- The final programme titles
- Genre: News
- Presented by: Zeinab Badawi; Michael Dobbs; Andrew Neil; Steve Richards;
- Country of origin: United Kingdom
- Original language: English

Production
- Production company: BBC

Original release
- Network: BBC Two
- Release: 20 October 1998 – 20 December 2002

Related
- The Midnight Hour; This Week;

= Despatch Box =

BBC Television late night political analysis programme

Despatch Box is a late night political analysis television programme produced by the BBC. It was broadcast on BBC Two between 20 October 1998 and 20 December 2002. The programme replaced the nightly political programme The Midnight Hour, and like its predecessor, was initially presented by a team of single-presenter journalists, rotated nightly, consisting of Zeinab Badawi, Michael Dobbs, Andrew Neil and Steve Richards.
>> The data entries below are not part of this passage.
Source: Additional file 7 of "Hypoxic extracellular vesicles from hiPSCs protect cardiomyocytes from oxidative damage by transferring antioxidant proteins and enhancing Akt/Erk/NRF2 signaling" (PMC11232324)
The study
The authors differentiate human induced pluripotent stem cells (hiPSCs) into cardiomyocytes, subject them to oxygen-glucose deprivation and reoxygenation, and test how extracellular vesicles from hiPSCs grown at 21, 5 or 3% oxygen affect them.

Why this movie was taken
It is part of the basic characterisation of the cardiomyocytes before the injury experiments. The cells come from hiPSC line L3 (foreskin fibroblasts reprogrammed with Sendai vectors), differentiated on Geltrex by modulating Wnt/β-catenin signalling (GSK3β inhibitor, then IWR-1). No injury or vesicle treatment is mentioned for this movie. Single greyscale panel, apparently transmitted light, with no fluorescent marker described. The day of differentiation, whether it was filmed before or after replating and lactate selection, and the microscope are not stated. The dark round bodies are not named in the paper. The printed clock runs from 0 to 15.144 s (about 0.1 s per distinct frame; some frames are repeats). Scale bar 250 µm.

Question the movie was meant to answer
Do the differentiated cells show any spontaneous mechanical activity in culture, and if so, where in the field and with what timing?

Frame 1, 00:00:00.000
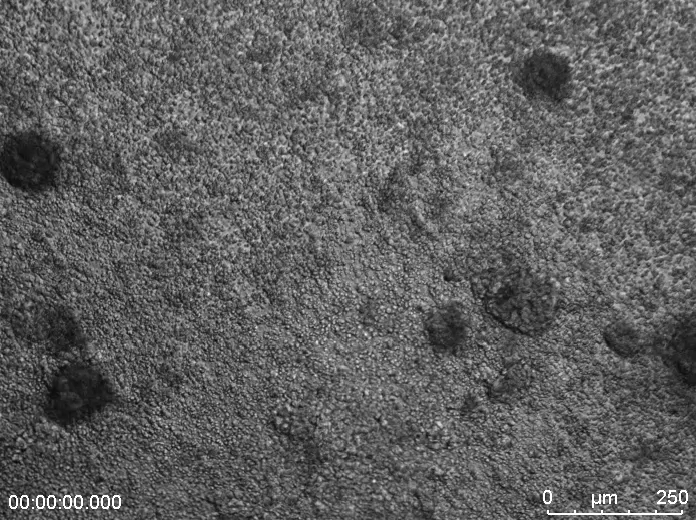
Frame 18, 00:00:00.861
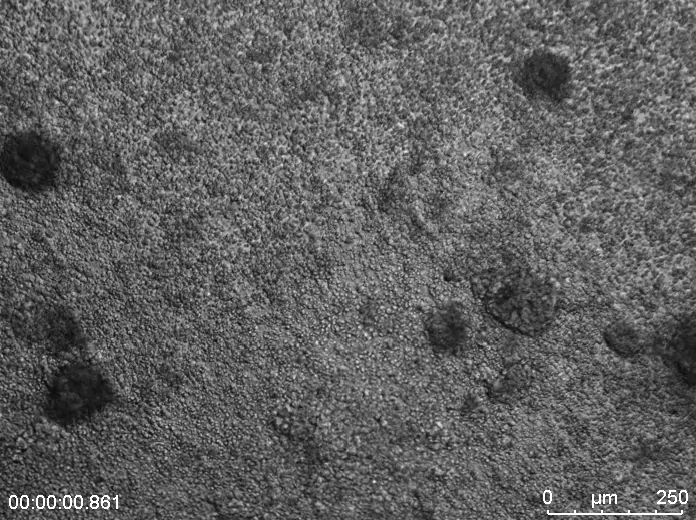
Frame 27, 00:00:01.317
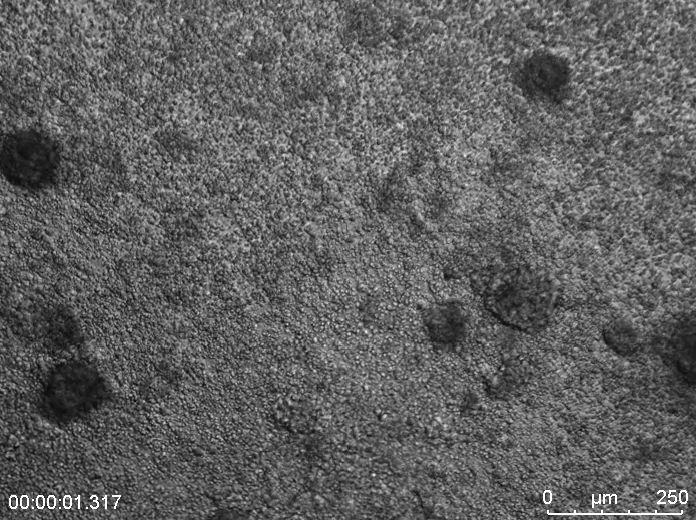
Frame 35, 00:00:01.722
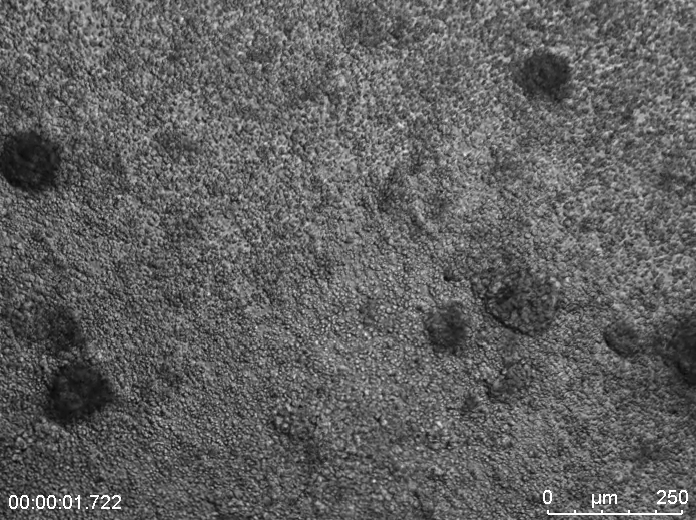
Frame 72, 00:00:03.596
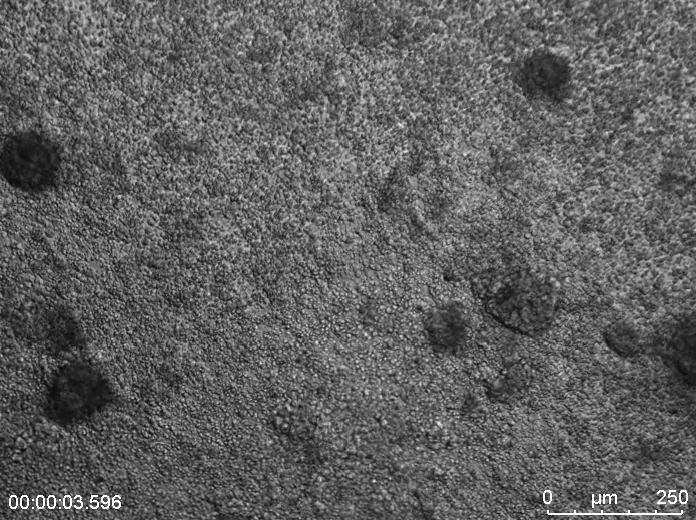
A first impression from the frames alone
Mechanical front crosses the sheet at only about 4-5 mm/s, and distant tissue waits for it. At each beat the upper field starts to move about 0.19 s after the lower border, 0.74 mm away. The kymograph also shows the lower rows bending before the upper ones. This is several-fold slower than electrical conduction reported for related sheets, as cited in the notes. The tissue is continuous, so a purely elastic pull should reach the upper field almost at once. The delay therefore implies either a truly slow activation front with short mechanical reach (strong substrate drag), or stress spreading diffusively through a viscous, overdamped sheet. An oblique front would make the true speed lower still. Slow conduction could point to immature or sparse gap-junction coupling or to winding myocyte paths, which matters for a model later used for ischaemic injury.

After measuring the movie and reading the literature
A slow contraction wave crosses the heart-cell sheet
In one filmed sheet of stem-cell-derived heart cells, motion spread up the field at about 4 mm per second in all eight beats; the tissue was first stretched and much of it (63% of the field) then shortened, probably because contraction itself travels slowly, although its electrical or calcium trigger was not recorded.

What is missing comes first: no voltage, calcium, blebbistatin or connexin data exist, and there is only one movie of one culture. The claim tested is that each beat crosses the field at only 4-5 mm/s.

The observation holds. In 8 of 8 beats, motion begins at the lower border and spreads upward as a curved front, at 3.9-4.3 mm/s per beat. At a 0.2-pixel threshold the delay is 209 ms over 0.77 mm. Plane fits range from 2.7 to 5.1 mm/s across thresholds and give 3.7 mm/s at 0.12 pixel. No frames are duplicated. The delay does not vanish at lower threshold, so that proposed refutation fails.

The interpretation offered slow activation or diffusing stress. Displacement onset cannot choose. It fits distance squared better than distance, but tissue moves when neighbours pull it, before it contracts. Local strain says more. All analysed sites stretch first, median 1.3% in area, and 63% of the field then shortens by over 1%; 37% does not. In one corridor the switch to shortening climbs from 71 to 290 ms, with one late patch. This is less clean than displacement: 18 of 24 beat-corridor fits run upward, 6 have the wrong sign, and peak-stretch time has the wrong sign in 20 of 24. Lower tissue is later displaced the opposite way. A passive sheet driven by its measured edges fits poorly (R2 0.71).

Could the sheet contract nearly at once, with drag making the delay? In a two-dimensional model with measured edges, 4-6 mm/s fits best (R2 0.93), 10 mm/s gives 0.92, simultaneous contraction 0.85 and a reversed wave 0.77. Bounded one-dimensional models prefer simultaneous contraction, 0.95 against 0.86-0.90, with implausible strains. That rival is weakened, not removed. I put slow active propagation at about 65%.

The paper says only that the cells contract; Fig. 5 and Fig. S7 show no spread or connexin. The nearest opened result is a 1.4 cm/s voltage wave in one hiPSC chip. Day-18 hESC monolayers conduct at 35 mm/s, embryonic chick outflow tract at 0.5-1.3 cm/s. Contraction mapping from plain video is also known. What remains new is an unusually slow contraction front in one culture. Weak coupling, low excitability, sparse myocytes, a cool stage or graded excitation-contraction delay are all untested causes. Voltage mapping with motion tracking, with and without blebbistatin, would decide.

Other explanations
1. NEAR-SIMULTANEOUS CONTRACTION WITH STRONG DRAG (about 20%). For: best of the bounded 1-D fits; inconsistent peak-stretch times. Against: worse in 2-D with measured edges (0.846 bounded, 0.899 with absurd strain).
2. FAST ELECTRICAL FRONT, GRADED EXCITATION-CONTRACTION DELAY (about 8%). For: PMC7511828 reports contraction order differing from electrical order. Against: it would need an ordered delay gradient of about 0.2 s across 0.77 mm. Untested. In this case the contraction front is slow but conduction is not.
3. STRESS DIFFUSION THROUGH A PASSIVE SHEET (about 5%). For: displacement onset fits distance squared better (cost 446 against 712; MAD 10 against 14 ms). Against: shortening below rest in 63% of the field, displacement reversal, poor fits (2-D R2 0.71; 1-D 0.40-0.43). The linear-or-quadratic test is not decisive, because elastic pre-stretch can itself bend the displacement curve (inference); strain-switch fits did not favour the quadratic but were noisy.
4. THRESHOLD, DUPLICATE-FRAME OR COMPRESSION ARTEFACT (about 2%). Against: delay kept from 0.12 px to 50% of peak, no duplicate frames, 8 of 8 beats.

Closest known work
NEAREST: PMC13628578 (opened in passages): hiPSC-CM chips with a voltage wave at 1.4 cm/s in one chip and >10 cm/s in another. Same: slow travelling wave in hiPSC-CMs. Differs: electrical recording, at least about twice as fast as here.
PMC7511828 (opened): motion vectors plus field potentials in hiPSC-CM sheets; paced contraction waves, multi-site spontaneous onset, passive stretch suggested. Same: label-free contraction waves. Differs: no mm/s front in passages read.
PMC5339708 (opened): hESC-CM monolayers 35 mm/s at day 18, up to 120 at day 28.
PMC5715694 (opened): review, embryonic chick outflow tract 0.5-1.3 cm/s, early ventricle from 0.9 cm/s; close to the present range.
PMC11345265 (opened): contraction activation maps from dye-free video, 100 mm/s, neonatal rat.
PMC7210299 (opened): clusters and poor paths slow conduction in replated hiPSC-CMs.
PMC4585316 (opened): mouse stem-cell myocytes 5.5 cm/s, limited by coupling and excitability.
LEFT AS NEW: only an unusually low contraction-front speed with measured pre-stretch, in one culture.

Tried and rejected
First tracking lost large motions; warm-started tracking accumulated errors at the left edge, so per-beat references were used and edges excluded. Maximum shortening rate (r2 0.02), pixelwise strain onset (MAD 34-64 ms), minimum-strain time (MAD 90 ms) and peak-stretch time (wrong sign in 20 of 24) gave no usable front. Linear-or-quadratic test run, judged non-decisive. 1-D models not accepted as decisive because outside forces were unconstrained, although they favour the simultaneous rival when bounded. First 2-D run hit the time limit after three models; repeated with bounded stress. Two early scripts failed or read a file not yet complete, without effect on results.

The programme regularly gained an audience of more than 350,000 viewers. Following a change of format, it was decided that the programme should have one, regular presenter, a role for which Andrew Neil was chosen. The programme was produced at the BBC's Millbank studios in London.

Following changes to sitting hours in the United Kingdom parliament, and extensive changes to the BBC's line-up of political programmes, Despatch Box was discontinued, and the programme's then regular presenter, Andrew Neil, moved on to present the Daily Politics and This Week.